Clark graduated from HMS in 1953 and did his psychiatry residency at MGH. He was on the staff of McLean Hospital from 1959 to 1973.

In the 1970s, Clark was among the first to research the psychological effects of religious cults on its members. He became a recognized authority on the issue and testified before the Vermont and Illinois legislatures and before the U.S. Senate. In a 1978 JAMA guest editorial that is widely cited, Clark broke new ground in psychiatry's understanding of the phenomenon of cults and their effects on members, their families, and the larger community. In all, he counseled more than 500 former members of such groups.

In 1985 he received the Leo J. Ryan Award, named for the congressman murdered at Jonestown, Guyana. In 1991 the Psychiatric Times named him Psychiatrist of the Year. Clark was a founding member of Physicians for Social Responsibility and a founding scholar of the American Family Foundation.

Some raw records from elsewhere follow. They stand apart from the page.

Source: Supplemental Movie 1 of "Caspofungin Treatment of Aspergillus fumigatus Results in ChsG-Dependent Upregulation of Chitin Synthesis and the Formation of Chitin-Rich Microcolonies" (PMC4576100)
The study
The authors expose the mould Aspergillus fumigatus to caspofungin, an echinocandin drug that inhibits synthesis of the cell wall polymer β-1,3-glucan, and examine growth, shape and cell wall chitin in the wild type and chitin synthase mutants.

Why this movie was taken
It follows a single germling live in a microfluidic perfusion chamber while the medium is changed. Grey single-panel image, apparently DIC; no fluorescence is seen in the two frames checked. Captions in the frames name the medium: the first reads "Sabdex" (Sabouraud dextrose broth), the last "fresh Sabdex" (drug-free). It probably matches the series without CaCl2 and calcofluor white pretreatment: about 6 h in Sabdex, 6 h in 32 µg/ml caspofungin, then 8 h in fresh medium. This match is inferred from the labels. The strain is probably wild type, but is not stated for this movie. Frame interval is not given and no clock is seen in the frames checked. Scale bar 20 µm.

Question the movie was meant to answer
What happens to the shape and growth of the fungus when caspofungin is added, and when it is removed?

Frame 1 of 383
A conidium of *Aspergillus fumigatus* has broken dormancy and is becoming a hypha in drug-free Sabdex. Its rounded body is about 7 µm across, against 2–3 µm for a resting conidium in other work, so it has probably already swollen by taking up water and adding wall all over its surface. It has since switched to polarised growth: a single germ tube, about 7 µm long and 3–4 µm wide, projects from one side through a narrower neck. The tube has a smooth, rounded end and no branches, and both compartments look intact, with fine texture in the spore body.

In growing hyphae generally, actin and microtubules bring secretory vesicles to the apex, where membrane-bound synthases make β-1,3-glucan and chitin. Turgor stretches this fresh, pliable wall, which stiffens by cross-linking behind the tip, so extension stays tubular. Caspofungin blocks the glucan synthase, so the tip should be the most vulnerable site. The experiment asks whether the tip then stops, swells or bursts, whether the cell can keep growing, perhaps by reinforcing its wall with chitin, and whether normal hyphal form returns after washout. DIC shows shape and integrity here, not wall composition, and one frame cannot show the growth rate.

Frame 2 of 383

He is survived by his wife, Eleanor of St. Cloud, Minn.; two brothers, Robert of Minneapolis, Minn. and W. Bruce of Tucson, Ariz.; a son, Gordon of Springfield, Vt.; a daughter, Catherine of Waltham; and a grandson, James.

Laura Norling, assistant professor of pediatrics at Massachusetts General Hospital, died September 13 at the age of 47.

Norling received her MD from Ohio State University and was a research fellow at Washington University. A former assistant professor at the University of Virginia, she joined the Division of Pediatric Nephrology at MGH in 1994.

Norling was a member of the Society of Pediatric Research and was recognized as one of the best pediatric nephrologists in New England by the Woodward and White "Best Doctors in America" survey. She is survived by her husband, Mark Owen, and her son, Matt.